» **How to complete this task**:
From the material below, copy every line in which the word "study" occurs.

» **Input for this task**:
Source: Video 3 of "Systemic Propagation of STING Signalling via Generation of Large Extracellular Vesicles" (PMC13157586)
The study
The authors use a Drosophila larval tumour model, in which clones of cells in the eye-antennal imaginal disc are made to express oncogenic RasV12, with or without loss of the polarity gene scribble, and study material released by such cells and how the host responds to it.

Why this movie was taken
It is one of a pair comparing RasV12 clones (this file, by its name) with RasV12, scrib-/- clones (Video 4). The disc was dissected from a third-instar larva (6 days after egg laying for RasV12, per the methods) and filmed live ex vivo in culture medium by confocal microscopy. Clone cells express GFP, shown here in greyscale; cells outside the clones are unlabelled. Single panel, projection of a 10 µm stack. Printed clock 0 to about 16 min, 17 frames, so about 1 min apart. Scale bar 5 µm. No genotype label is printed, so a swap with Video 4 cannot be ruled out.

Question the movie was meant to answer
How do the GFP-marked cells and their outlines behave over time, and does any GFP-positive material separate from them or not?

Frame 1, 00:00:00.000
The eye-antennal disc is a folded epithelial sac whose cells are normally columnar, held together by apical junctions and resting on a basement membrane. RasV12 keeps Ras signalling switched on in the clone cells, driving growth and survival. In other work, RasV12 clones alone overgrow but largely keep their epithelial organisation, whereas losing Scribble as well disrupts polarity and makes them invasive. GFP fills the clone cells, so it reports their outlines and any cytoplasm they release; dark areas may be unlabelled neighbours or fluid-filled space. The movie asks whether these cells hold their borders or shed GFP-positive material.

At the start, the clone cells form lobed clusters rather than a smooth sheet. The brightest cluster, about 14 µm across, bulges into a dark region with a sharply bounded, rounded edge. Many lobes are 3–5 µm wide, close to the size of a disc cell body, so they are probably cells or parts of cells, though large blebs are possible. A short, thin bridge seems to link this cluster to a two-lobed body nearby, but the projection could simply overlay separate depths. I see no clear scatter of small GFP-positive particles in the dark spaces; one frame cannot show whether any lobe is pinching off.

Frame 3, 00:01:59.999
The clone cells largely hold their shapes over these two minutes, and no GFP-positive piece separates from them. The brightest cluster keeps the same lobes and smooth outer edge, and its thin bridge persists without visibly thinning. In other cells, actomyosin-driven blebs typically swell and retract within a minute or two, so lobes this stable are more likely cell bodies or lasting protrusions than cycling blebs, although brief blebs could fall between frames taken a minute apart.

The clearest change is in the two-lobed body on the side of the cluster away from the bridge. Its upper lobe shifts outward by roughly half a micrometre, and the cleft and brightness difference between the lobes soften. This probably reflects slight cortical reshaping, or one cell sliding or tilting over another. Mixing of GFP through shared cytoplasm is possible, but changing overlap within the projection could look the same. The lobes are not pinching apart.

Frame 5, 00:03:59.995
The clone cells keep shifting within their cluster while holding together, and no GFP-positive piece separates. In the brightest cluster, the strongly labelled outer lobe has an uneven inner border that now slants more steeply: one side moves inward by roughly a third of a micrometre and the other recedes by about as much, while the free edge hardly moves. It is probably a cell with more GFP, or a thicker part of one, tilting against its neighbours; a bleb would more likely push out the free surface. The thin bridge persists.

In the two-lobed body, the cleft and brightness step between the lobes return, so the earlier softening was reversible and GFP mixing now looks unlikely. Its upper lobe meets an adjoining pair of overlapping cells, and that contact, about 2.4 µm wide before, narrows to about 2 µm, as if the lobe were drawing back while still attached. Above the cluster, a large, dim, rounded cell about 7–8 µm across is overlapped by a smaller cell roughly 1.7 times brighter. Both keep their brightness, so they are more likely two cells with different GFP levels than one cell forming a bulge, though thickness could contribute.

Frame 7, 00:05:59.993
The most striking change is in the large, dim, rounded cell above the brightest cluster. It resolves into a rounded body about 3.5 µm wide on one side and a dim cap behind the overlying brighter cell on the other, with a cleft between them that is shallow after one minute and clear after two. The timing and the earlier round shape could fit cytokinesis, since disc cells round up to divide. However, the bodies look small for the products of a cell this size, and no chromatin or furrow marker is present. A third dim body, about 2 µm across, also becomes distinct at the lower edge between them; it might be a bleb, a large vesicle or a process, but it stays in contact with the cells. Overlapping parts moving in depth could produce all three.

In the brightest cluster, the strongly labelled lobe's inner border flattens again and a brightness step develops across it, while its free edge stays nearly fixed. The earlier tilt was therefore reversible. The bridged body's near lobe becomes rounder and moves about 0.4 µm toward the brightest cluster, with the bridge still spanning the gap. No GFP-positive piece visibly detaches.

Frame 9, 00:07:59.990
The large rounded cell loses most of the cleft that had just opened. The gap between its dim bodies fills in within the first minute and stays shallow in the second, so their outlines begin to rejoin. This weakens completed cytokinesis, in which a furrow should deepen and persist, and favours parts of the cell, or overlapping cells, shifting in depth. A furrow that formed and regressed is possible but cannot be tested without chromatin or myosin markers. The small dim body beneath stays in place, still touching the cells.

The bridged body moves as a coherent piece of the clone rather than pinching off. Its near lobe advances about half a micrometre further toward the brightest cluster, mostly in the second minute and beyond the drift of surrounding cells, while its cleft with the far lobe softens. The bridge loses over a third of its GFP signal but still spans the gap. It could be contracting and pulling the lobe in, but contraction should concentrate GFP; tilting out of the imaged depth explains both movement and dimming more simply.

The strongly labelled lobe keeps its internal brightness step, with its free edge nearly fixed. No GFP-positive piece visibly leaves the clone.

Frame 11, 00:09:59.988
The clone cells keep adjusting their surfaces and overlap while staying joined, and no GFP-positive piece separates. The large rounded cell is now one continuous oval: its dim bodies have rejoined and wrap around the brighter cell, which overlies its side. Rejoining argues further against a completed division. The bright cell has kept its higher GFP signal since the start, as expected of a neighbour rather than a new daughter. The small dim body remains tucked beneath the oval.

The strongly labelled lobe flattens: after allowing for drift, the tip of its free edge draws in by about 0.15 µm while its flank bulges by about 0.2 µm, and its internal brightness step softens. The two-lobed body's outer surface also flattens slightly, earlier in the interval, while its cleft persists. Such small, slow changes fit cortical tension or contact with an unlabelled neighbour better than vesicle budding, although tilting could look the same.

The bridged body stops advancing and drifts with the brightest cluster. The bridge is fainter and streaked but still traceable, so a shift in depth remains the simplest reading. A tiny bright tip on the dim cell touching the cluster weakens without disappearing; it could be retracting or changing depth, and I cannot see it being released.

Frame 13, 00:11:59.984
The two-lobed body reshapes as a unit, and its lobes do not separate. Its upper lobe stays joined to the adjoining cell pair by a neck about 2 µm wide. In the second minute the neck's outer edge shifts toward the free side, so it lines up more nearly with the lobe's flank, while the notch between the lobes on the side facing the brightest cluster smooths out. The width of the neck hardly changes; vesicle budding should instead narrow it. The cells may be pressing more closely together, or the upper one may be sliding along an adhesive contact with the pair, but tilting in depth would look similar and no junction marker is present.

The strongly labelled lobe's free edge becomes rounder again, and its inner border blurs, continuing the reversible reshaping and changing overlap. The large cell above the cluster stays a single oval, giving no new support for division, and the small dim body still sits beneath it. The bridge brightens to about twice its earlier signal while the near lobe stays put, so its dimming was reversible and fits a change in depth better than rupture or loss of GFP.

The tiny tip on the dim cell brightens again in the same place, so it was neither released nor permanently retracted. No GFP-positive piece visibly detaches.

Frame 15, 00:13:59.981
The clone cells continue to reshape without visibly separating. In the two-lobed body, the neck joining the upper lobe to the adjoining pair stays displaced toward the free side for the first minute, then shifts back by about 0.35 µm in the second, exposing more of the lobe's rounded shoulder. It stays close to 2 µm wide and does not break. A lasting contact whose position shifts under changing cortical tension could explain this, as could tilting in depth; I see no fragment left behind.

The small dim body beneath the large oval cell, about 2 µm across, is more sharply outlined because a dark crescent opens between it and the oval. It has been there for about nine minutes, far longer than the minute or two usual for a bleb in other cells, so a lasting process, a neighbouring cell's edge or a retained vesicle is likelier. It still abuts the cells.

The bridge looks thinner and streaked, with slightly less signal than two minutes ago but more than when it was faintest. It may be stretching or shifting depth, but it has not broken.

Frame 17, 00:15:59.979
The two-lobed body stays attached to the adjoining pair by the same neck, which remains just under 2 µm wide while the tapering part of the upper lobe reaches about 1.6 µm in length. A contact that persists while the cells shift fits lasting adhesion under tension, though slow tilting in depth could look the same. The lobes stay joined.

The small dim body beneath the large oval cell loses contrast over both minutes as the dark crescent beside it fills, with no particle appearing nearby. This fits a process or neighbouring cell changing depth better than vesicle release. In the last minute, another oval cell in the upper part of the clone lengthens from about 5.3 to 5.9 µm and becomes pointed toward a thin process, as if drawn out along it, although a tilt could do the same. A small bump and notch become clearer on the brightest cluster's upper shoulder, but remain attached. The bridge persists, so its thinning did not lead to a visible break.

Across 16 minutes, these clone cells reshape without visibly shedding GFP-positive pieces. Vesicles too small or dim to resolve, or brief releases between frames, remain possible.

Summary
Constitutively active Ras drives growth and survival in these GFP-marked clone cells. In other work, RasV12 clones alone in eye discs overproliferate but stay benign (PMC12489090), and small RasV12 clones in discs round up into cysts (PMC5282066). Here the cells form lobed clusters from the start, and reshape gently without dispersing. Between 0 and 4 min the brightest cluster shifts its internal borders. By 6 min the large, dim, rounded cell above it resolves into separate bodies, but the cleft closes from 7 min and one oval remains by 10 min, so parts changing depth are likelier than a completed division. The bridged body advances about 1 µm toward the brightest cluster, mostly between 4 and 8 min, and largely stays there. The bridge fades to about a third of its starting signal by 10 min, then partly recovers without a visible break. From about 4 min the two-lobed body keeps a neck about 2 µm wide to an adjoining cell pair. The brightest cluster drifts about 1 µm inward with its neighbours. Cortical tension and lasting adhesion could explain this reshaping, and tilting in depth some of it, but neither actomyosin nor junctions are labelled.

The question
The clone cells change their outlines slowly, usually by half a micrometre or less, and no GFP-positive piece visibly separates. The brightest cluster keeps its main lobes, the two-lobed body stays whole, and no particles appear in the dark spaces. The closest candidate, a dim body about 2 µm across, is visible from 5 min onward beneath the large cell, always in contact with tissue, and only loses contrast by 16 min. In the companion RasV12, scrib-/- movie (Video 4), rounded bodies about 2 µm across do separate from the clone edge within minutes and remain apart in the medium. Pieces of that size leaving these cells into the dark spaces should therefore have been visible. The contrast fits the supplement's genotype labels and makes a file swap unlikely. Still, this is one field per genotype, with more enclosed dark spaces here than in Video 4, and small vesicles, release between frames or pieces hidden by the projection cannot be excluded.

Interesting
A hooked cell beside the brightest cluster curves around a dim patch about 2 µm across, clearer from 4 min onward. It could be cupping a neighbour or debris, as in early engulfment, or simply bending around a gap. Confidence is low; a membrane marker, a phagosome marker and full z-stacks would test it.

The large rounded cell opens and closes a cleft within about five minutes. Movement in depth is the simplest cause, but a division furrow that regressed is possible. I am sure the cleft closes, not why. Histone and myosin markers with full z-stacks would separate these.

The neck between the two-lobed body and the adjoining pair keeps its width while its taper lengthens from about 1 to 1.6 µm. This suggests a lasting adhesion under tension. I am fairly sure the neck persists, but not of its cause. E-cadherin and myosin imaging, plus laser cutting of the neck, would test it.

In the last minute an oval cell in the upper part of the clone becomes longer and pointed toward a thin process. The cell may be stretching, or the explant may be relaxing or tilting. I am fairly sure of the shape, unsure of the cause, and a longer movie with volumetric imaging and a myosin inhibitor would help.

» **Answer section**:
The study
The authors use a Drosophila larval tumour model, in which clones of cells in the eye-antennal imaginal disc are made to express oncogenic RasV12, with or without loss of the polarity gene scribble, and study material released by such cells and how the host responds to it.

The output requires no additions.